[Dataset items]
######

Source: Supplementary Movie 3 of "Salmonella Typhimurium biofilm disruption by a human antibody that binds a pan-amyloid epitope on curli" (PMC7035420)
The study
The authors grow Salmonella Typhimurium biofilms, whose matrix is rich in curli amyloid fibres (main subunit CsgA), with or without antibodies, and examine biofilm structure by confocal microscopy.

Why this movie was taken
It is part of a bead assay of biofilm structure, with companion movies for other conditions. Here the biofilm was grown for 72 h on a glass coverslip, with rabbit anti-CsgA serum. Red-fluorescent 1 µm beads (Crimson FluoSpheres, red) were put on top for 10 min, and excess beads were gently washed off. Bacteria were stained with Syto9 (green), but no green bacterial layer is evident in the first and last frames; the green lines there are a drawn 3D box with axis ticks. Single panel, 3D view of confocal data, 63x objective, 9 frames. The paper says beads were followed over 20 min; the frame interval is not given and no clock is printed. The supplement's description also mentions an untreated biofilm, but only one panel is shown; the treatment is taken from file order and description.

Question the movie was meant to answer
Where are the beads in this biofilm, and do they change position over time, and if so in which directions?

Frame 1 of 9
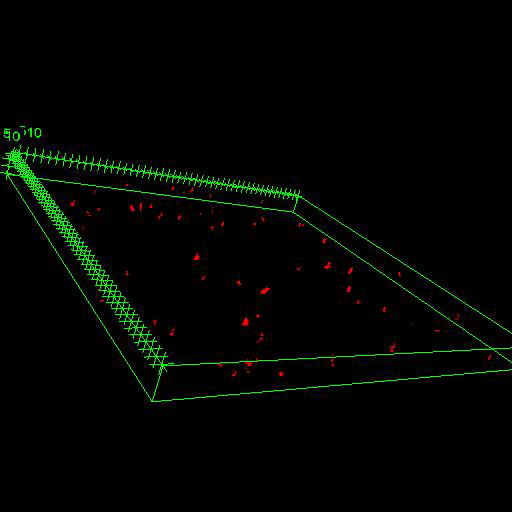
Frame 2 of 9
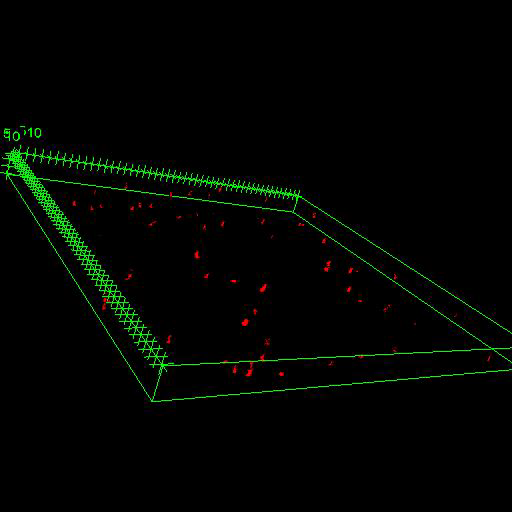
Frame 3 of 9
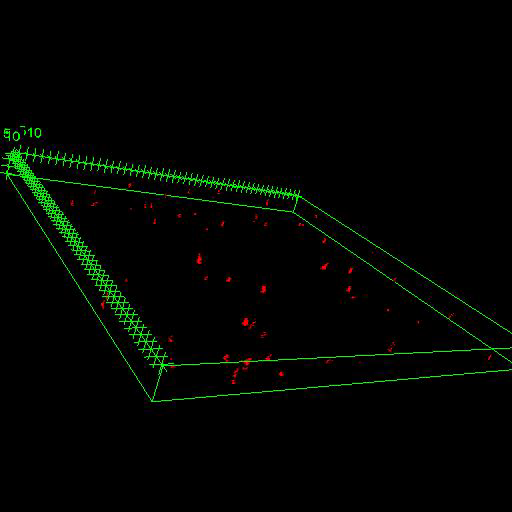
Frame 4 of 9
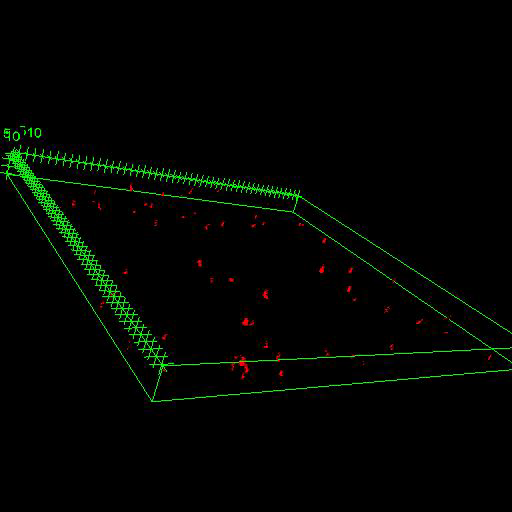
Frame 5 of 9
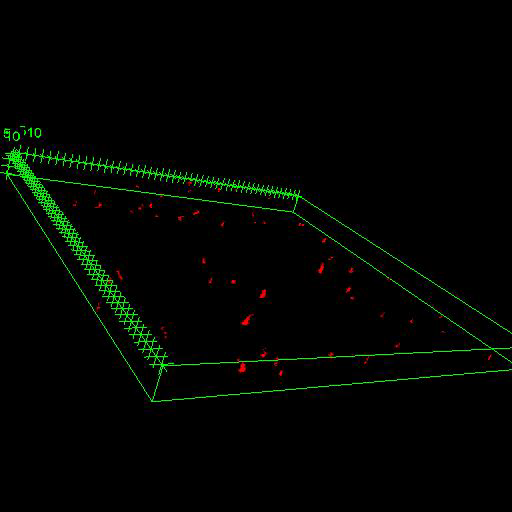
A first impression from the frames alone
A bead seems to be captured by the central cluster, then swings round it at a nearly constant distance. Seen: in frames 1-2 a small separate bead lies behind and to the right of the fixed cluster. In frame 3 a streaked spot lies about half as far away on the right. In frames 4-9 a spot stays at nearly that short distance while its bearing turns from the right (frame 4), through a diagonal tail (frame 5), to the rear (frames 6-9), fading in frame 8 and returning in frame 9. The cluster body does not move. Inference: this looks like approach, capture and then pivoting on a short flexible tether, possibly curli, another matrix polymer or a cell. The earlier notes call it a loosely held companion. The added point is the apparent approach followed by a limited radius and changing angle. Identity between frames 2 and 3 is not certain.

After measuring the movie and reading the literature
Wobbling bead near cluster; tethering not shown
In one film of a Salmonella biofilm, one small bead spot stays near a fixed clump of beads and changes side from frame to frame, but the tilted view hides its true distance and other beads wander as much, so capture and swinging on a tether are neither shown nor ruled out.

The tests this claim needs, a true 3D distance and continuous tracking, cannot be run: the movie is a tilted rendering with 9 frames. Capture and tethering are therefore unsupported, not refuted.

What is seen is one event. A fixed cluster (within about 0.6 px in 9 of 9 frames) has a separate spot 13-15 px away in frames 1-2. From frame 3 a streak or spot lies 6-9 px away, first to the right, then up-screen in frames 6-9, with frame 8 barely visible. The step from frame 2 to 3 is 12.8-14.1 px, against a median of 2.2 px, but no other separate spot is a nearer source.

The constant distance is a screen quantity. If the bead were level with the cluster, its distance would change from about 3.5 um to 9-10 um. The late offsets also follow the depth axis, so the bead could lie above or below. However, depth is free, and a constant radius of at least 4.3 um is possible. By the same token frames 3-9 could be as far as frames 1-2 (at least 6.6 um), so approach is not required. Adding 1.5 px of reading noise keeps the turn but raises the CV to about 0.2.

Mobile beads are common: 10 of 19 tracked beads wander by more than 2 px, and the companion's 4.7 px is within their range. Imaginary pivots mimic the pattern in 20-21% of placements for 2 of 7 movers, 8% for one, and 0-1% for four. Against my reading, a search that recovers the reported companion finds the pattern at only 2 of 11 fixed sites in this movie, one perhaps a bead's own wobble, and at 0 of 19 in the 3H3 movie. It is thus uncommon near fixed sites. With one field per condition, this says nothing about treatment.

The source paper already reports vertical and horizontal movement with anti-CsgA; Fig. 2 shows stills and counts, no tracks. The nearest opened paper, PMC7925071, uses the same bead assay, and considers dissociation, reassociation, diffusion and rapid up-down motion. Only this particular pairing would be new.

Verdict: a loosely confined bead near a stuck cluster, about 0.7; tether or adhesion to the cluster about 0.13, and the full capture story about 0.1. Cause and any link remain untested. Interest is low.

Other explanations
1. Capture, then a flexible tether or loose adhesion to the cluster, about 0.13. FOR: stays within 9 screen px for 7 of 7 frames 3-9; a constant radius of 4.3 um or more fits; pattern uncommon at other fixed sites (2 of 11, 0 of 19). AGAINST: if coplanar the distance varies about 3.5-10 um; no link seen; approach not required; movers without a pivot can mimic it.
2. Different beads before and after frame 2, about 0.2-0.25 as an identity question, overlapping with the best explanation. FOR: step of 12.8-14.1 px. AGAINST: no other source within 23 px.
3. Companion a few um above or below the cluster in late frames, about 0.5, overlapping. FOR: frames 6, 7, 9 along depth axis. AGAINST: frames 3-4 are about 7 px off that axis, at least 3.3 um away laterally or obliquely.
4. Common drift or flow, about 0.05. AGAINST: 9 of 19 tracked beads hardly move among movers.
5. Codec or display artefact as the whole account, about 0.03. FOR only for fine shape: 2 px chroma, saturation, merged blobs. AGAINST: steady box and cluster in frames 1-8.

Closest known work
PMC7925071 (opened), nearest known. Same: 1 um glyoxylate beads in S. Typhimurium biofilm, inverted sealed coverslip, Leica SP5 63x, about 20 stacks in about 20 min; heterogeneous bead motion, dissociation and reassociation, passive diffusion and fast up-down movement considered. Differs: csgBA mutants, no anti-CsgA serum; no bead-to-cluster capture in the passages read. Left as possibly new: only this one pairing, which is not shown to be a link. PMC7035420 (opened), source: general movement only. Not opened, search listings only: PMC5491521 (bacteria on reversible tethers), PMC6187709 (tethered particle motion on DNA), PMC7864955 (particle tracking in biofilms).

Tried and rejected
Peak finding failed on merged or faint companions in frames 5, 8, 9, so masked and hand readings were used. The frame-8 masked value in a check (135 units) was rejected as residual signal. First camera fit gave no output, redone in a check. First pair search failed its positive control and counted neighbour switching and box lines (1 of 2 in Movie 3, 6 of 26 in Movie 2); replaced by a check, which finds the reported companion in 6 frames. Its thresholds were set once and not varied. An earlier statement of mine that geometry refutes a fixed distance was too strong and is withdrawn: depth is free. Movie 1 jitter rejected (146 contaminated tracks).

######

▸ **Task to complete**: Type the records out again in full, exactly, with each picture omitted.

▸ **Answer to this problem**:
Source: Supplementary Movie 3 of "Salmonella Typhimurium biofilm disruption by a human antibody that binds a pan-amyloid epitope on curli" (PMC7035420)
The study
The authors grow Salmonella Typhimurium biofilms, whose matrix is rich in curli amyloid fibres (main subunit CsgA), with or without antibodies, and examine biofilm structure by confocal microscopy.

Why this movie was taken
It is part of a bead assay of biofilm structure, with companion movies for other conditions. Here the biofilm was grown for 72 h on a glass coverslip, with rabbit anti-CsgA serum. Red-fluorescent 1 µm beads (Crimson FluoSpheres, red) were put on top for 10 min, and excess beads were gently washed off. Bacteria were stained with Syto9 (green), but no green bacterial layer is evident in the first and last frames; the green lines there are a drawn 3D box with axis ticks. Single panel, 3D view of confocal data, 63x objective, 9 frames. The paper says beads were followed over 20 min; the frame interval is not given and no clock is printed. The supplement's description also mentions an untreated biofilm, but only one panel is shown; the treatment is taken from file order and description.

Question the movie was meant to answer
Where are the beads in this biofilm, and do they change position over time, and if so in which directions?

Frame 1 of 9
Frame 2 of 9
Frame 3 of 9
Frame 4 of 9
Frame 5 of 9
A first impression from the frames alone
A bead seems to be captured by the central cluster, then swings round it at a nearly constant distance. Seen: in frames 1-2 a small separate bead lies behind and to the right of the fixed cluster. In frame 3 a streaked spot lies about half as far away on the right. In frames 4-9 a spot stays at nearly that short distance while its bearing turns from the right (frame 4), through a diagonal tail (frame 5), to the rear (frames 6-9), fading in frame 8 and returning in frame 9. The cluster body does not move. Inference: this looks like approach, capture and then pivoting on a short flexible tether, possibly curli, another matrix polymer or a cell. The earlier notes call it a loosely held companion. The added point is the apparent approach followed by a limited radius and changing angle. Identity between frames 2 and 3 is not certain.

After measuring the movie and reading the literature
Wobbling bead near cluster; tethering not shown
In one film of a Salmonella biofilm, one small bead spot stays near a fixed clump of beads and changes side from frame to frame, but the tilted view hides its true distance and other beads wander as much, so capture and swinging on a tether are neither shown nor ruled out.

The tests this claim needs, a true 3D distance and continuous tracking, cannot be run: the movie is a tilted rendering with 9 frames. Capture and tethering are therefore unsupported, not refuted.

What is seen is one event. A fixed cluster (within about 0.6 px in 9 of 9 frames) has a separate spot 13-15 px away in frames 1-2. From frame 3 a streak or spot lies 6-9 px away, first to the right, then up-screen in frames 6-9, with frame 8 barely visible. The step from frame 2 to 3 is 12.8-14.1 px, against a median of 2.2 px, but no other separate spot is a nearer source.

The constant distance is a screen quantity. If the bead were level with the cluster, its distance would change from about 3.5 um to 9-10 um. The late offsets also follow the depth axis, so the bead could lie above or below. However, depth is free, and a constant radius of at least 4.3 um is possible. By the same token frames 3-9 could be as far as frames 1-2 (at least 6.6 um), so approach is not required. Adding 1.5 px of reading noise keeps the turn but raises the CV to about 0.2.

Mobile beads are common: 10 of 19 tracked beads wander by more than 2 px, and the companion's 4.7 px is within their range. Imaginary pivots mimic the pattern in 20-21% of placements for 2 of 7 movers, 8% for one, and 0-1% for four. Against my reading, a search that recovers the reported companion finds the pattern at only 2 of 11 fixed sites in this movie, one perhaps a bead's own wobble, and at 0 of 19 in the 3H3 movie. It is thus uncommon near fixed sites. With one field per condition, this says nothing about treatment.

The source paper already reports vertical and horizontal movement with anti-CsgA; Fig. 2 shows stills and counts, no tracks. The nearest opened paper, PMC7925071, uses the same bead assay, and considers dissociation, reassociation, diffusion and rapid up-down motion. Only this particular pairing would be new.

Verdict: a loosely confined bead near a stuck cluster, about 0.7; tether or adhesion to the cluster about 0.13, and the full capture story about 0.1. Cause and any link remain untested. Interest is low.

Other explanations
1. Capture, then a flexible tether or loose adhesion to the cluster, about 0.13. FOR: stays within 9 screen px for 7 of 7 frames 3-9; a constant radius of 4.3 um or more fits; pattern uncommon at other fixed sites (2 of 11, 0 of 19). AGAINST: if coplanar the distance varies about 3.5-10 um; no link seen; approach not required; movers without a pivot can mimic it.
2. Different beads before and after frame 2, about 0.2-0.25 as an identity question, overlapping with the best explanation. FOR: step of 12.8-14.1 px. AGAINST: no other source within 23 px.
3. Companion a few um above or below the cluster in late frames, about 0.5, overlapping. FOR: frames 6, 7, 9 along depth axis. AGAINST: frames 3-4 are about 7 px off that axis, at least 3.3 um away laterally or obliquely.
4. Common drift or flow, about 0.05. AGAINST: 9 of 19 tracked beads hardly move among movers.
5. Codec or display artefact as the whole account, about 0.03. FOR only for fine shape: 2 px chroma, saturation, merged blobs. AGAINST: steady box and cluster in frames 1-8.

Closest known work
PMC7925071 (opened), nearest known. Same: 1 um glyoxylate beads in S. Typhimurium biofilm, inverted sealed coverslip, Leica SP5 63x, about 20 stacks in about 20 min; heterogeneous bead motion, dissociation and reassociation, passive diffusion and fast up-down movement considered. Differs: csgBA mutants, no anti-CsgA serum; no bead-to-cluster capture in the passages read. Left as possibly new: only this one pairing, which is not shown to be a link. PMC7035420 (opened), source: general movement only. Not opened, search listings only: PMC5491521 (bacteria on reversible tethers), PMC6187709 (tethered particle motion on DNA), PMC7864955 (particle tracking in biofilms).

Tried and rejected
Peak finding failed on merged or faint companions in frames 5, 8, 9, so masked and hand readings were used. The frame-8 masked value in a check (135 units) was rejected as residual signal. First camera fit gave no output, redone in a check. First pair search failed its positive control and counted neighbour switching and box lines (1 of 2 in Movie 3, 6 of 26 in Movie 2); replaced by a check, which finds the reported companion in 6 frames. Its thresholds were set once and not varied. An earlier statement of mine that geometry refutes a fixed distance was too strong and is withdrawn: depth is free. Movie 1 jitter rejected (146 contaminated tracks).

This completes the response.